Before the night is over, back at the Islamic center, I pick up a few flyers hanging on the wall. Civil rights pamphlets, informing Muslims of their constitutional rights. In bold letters, one says “Know your rights to worship freely and safely.” Another asks if the reader has been harassed at work for their hijab, threatened with a weapon, or solicited by the FBI.

Out front, the center always keeps an American Flag flying, as a way of showing that it’s possible to be both American and Muslim.
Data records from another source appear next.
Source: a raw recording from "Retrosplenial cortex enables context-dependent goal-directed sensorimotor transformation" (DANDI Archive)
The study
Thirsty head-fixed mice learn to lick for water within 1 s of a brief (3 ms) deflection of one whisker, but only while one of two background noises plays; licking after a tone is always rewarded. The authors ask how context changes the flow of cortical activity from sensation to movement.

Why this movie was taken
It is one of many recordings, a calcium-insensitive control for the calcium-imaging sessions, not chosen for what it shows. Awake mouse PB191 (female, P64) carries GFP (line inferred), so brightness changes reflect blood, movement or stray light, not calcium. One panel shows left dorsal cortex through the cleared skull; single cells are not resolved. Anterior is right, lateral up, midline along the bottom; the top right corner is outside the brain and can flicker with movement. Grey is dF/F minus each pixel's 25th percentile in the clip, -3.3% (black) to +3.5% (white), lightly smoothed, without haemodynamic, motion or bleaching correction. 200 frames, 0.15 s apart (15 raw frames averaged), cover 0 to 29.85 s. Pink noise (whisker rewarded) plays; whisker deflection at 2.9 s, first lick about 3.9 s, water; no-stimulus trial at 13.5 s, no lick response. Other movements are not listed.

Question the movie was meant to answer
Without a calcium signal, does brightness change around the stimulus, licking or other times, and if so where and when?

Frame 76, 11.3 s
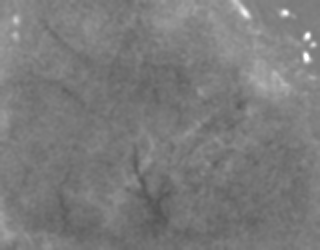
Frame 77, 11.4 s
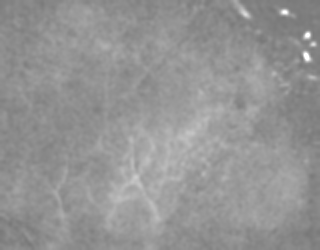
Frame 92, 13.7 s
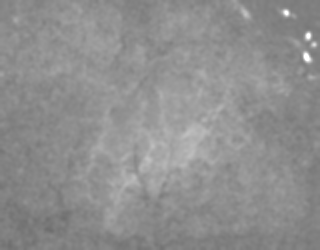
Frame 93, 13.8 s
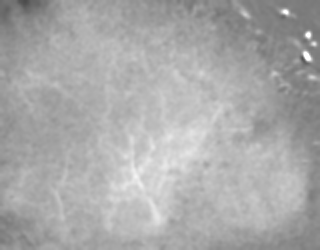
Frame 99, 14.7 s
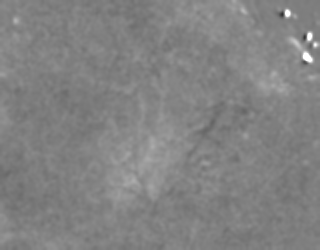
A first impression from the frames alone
The territory that filled with blood at 8.9 s later becomes a sharply bounded bright patch lasting more than 10 s. Seen: the medial cortex and its anterior strip are about 2.5-3% dark at 8.4-9.3 s. Nearly the same fan-shaped territory then turns bright: first only the arterial tree (11.3-13.7 s), then the tissue (from about 14.4 s), strongest at 22-28 s. It persists through several brain positions, shadows and changes in the glints outside the brain, and fades within about 0.5 s at 28.1-28.5 s. A matching outline for filling and later deficit suggests one arterial supply unit. Established: dilation can be followed by undershoot, and arterioles oscillate slowly. Inference: a prolonged local constriction or altered vascular set point, which in a calcium recording would look like sustained medial activation. A percentile baseline, bleaching or lasting displacement could still shape it.

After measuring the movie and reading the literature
Same cortical patch darkens, then stays bright
In one of six recordings, from a mouse whose fluorescence cannot report nerve activity, a patch of cortex near the midline darkened as if filling with blood and later stayed brighter than its surroundings for 14 to 18 seconds; a second session of the same mouse shows the same patch swinging both ways for shorter times, but the cause of the long bright state is not established.

What could not be tested comes first. Vessel width was not measured, no reflectance channel exists, and raw frames could not be registered. During the bright phase itself the artery signal and the patch do not covary (r -0.10), so constriction of the visible arteries is not shown to sustain it.

The mouse carries GFP, so brightness mainly reports light absorbed by blood, plus movement. Near the midline, around a forked vein and along an anterolateral strip, cortex darkened at 8.4-9.3 s, with branching vessels darkest. Later the same ground turned bright. The two maps correlate at about -0.93. Against its surroundings the patch went from -1.0% to +0.4% at 14-18 s and +1.2% at 22-28 s, and stayed above 0.3% from 16 s to the end. Its swing, 2.8%, exceeds that of 30 displaced masks.

The first reading needs trimming. The patch did not vanish in half a second: nearly all of the cortex dimmed and local contrast fell only from 1.35 to 0.9%. Its lateral border is a slope of about 1 mm, and the same territory was already dark at 1-2 s. Matching outlines show that it fluctuates as a unit, not that filling caused the later deficit; other GFP mice also have anticorrelated epochs.

Around the dark event, arteries recover at 10.05 s and the patch at 11.4 s, the order expected if arteries set local blood volume. That lead is weaker than it looks: p is 0.12 here and 0.03 in the other session, and the lag shrinks to 0-0.15 s once the vein signal is removed.

Movement is the main rival. The rise has steps at position changes, and ten motion/relief components fit 89% of it and leave no late excess. Yet in frames best matched for glints, distant vessels or vein brightness the patch is still about 1% brighter late than early.

The long bright state occurs in 1 of 6 movies. The other session of this mouse shows the same territory dark, then bright for 4-6 s. Two other GFP mice show dark territories that later brighten for under 3 s. Two calcium movies cannot test it.

The source shows GFP only as trial averages re-zeroed before each stimulus. Territory-aligned, artery-driven vasomotion is known in anaesthetised rats, and patchy vasomotion in awake mice. What is left is one example of a long one-sided state, best read as local low blood volume enlarged by posture and venous changes, about 65% likely.

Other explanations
1. Lasting displacement, tilt or focus change as main cause: about 17%. For: steps; ten motion/relief components fit 89% of contrast (shifted series: mean 52%, 95th percentile 68%) and leave a flat residual (dark 0.03, mid 0.46, late 0.44, early 0.43), though relief pixels adjoin the patch and may carry blood signal. The left corner alone fits 52% (null 20%); the right 43% (null 49%). Against: the difference survives matching in every late frame (best matches are not identical positions, corner distance 0.22-0.36 versus 0.15 for adjacent frames) and the shape repeats in another session. 
2. Venous emptying in licking or posture as main cause: about 13%. For: contrast-vein r 0.60 and 0.72-0.74 in the two sessions, zero lag, step at 22.5 s. Against: patch is present at 14-18 s with vein signal about 0.01; vein-matched frames still differ by 1.16%. 
3. Post-dilation undershoot started by the 8.9 s event: about 10% as the trigger within the vascular reading; the peak comes 17 s later. 
4. Outline match is partly what any dominant mode gives (variance map vs bright map r 0.84, first local component 55-56%); the other GFP mice also have epochs anticorrelated at -0.93 to -0.94, so matching outlines are not special evidence. 
5. Bleaching or scaling: about 1%.

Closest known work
Nearest: PMC12715225 (opened): anaesthetised rat, haemoglobin imaging; vasomotion near 0.1 Hz driven by the arterial tree and aligned to middle cerebral artery territories, largely independent of neural activity. Same: territory-shaped blood change. Differs: anaesthetised, oscillating. What is left as new: one example in an awake, task-performing mouse of a one-sided bright state lasting 14-18 s. 
PMC12361817 (opened): awake mouse laser speckle; vasomotion patchy and transient, arteries leading veins by about 0.33 s. Differs: flow, small field. 
PMC12119086 (opened): GFP brightness in behaving mice, widefield and two-photon, changes with blood and varies across cortex. Differs: event averages in V1 and ACC, no territory map in passages read. 
PMC12604857 (opened): blood-volume undershoot at 2-4 s after brief whisker stimulation, lost on ablation of nNOS neurons. Differs: much shorter. 
PMC11931294, PMC7758068, PMC11406265: search listing only, not opened.

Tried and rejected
Artery leading tissue as general proof: withdrawn; it holds around the dark event but not in the bright epoch, is non-significant in the main movie, and the lag depends on the vein signal. Percentile baseline as cause: it cannot create a change between epochs, and a zero-mean baseline gives the same two-way swing. Bleaching: wrong sign. 15-frame (0.15 s) averaging and 0.8 px smoothing: too short and too small to make a 10 s, millimetre-wide patch, but averaging can blur movement inside a frame. Excerpting: matters; a 30 s clip holds one event, which runs to the clip's end, so its full length and its rarity are unknown, and the 25th-percentile baseline depends on the clip. Repeated frames: none; frame 101 blank. Motion regression counts against me and is reported as such. Abrupt 0.5 s fade: rejected.

Even then, Anas still cautiously locks the fence with a wrought-iron chain whenever he leaves at night. The threats of vandalism and possible hate crimes have led to an ineffable sense of paranoia. He tells me how, a few months prior, a group of anti-Islamic activists (members of a larger umbrella organization) drove all the way from Orlando to protest at the St. Augustine mosque. It was only when the authorities intervened that the demonstration was brought to an end

“All the way from Orlando!” he muses sadly. “Can you believe it? How could people have so much hate in their hearts that they would drive three hours to protest at a little, small town mosque?”

The end of the nights activities is capped off with the final prayer of the day. Despite the time, I opt to stay to watch the hypnotic ritual one last time. Everything about it is beautiful: the call, the men falling to the floor in unison, the the mournful music of the Imams’ voice.

The imagery often used to evoke Muslims nowadays- wild eyed extremists bearing clubs, suicide vests, and AK-47’s- is sadly inaccurate. Now, as I watch them whisper their devotions with their noses pressed to the floor, they are quiet. Quiet, and serene, and peaceful.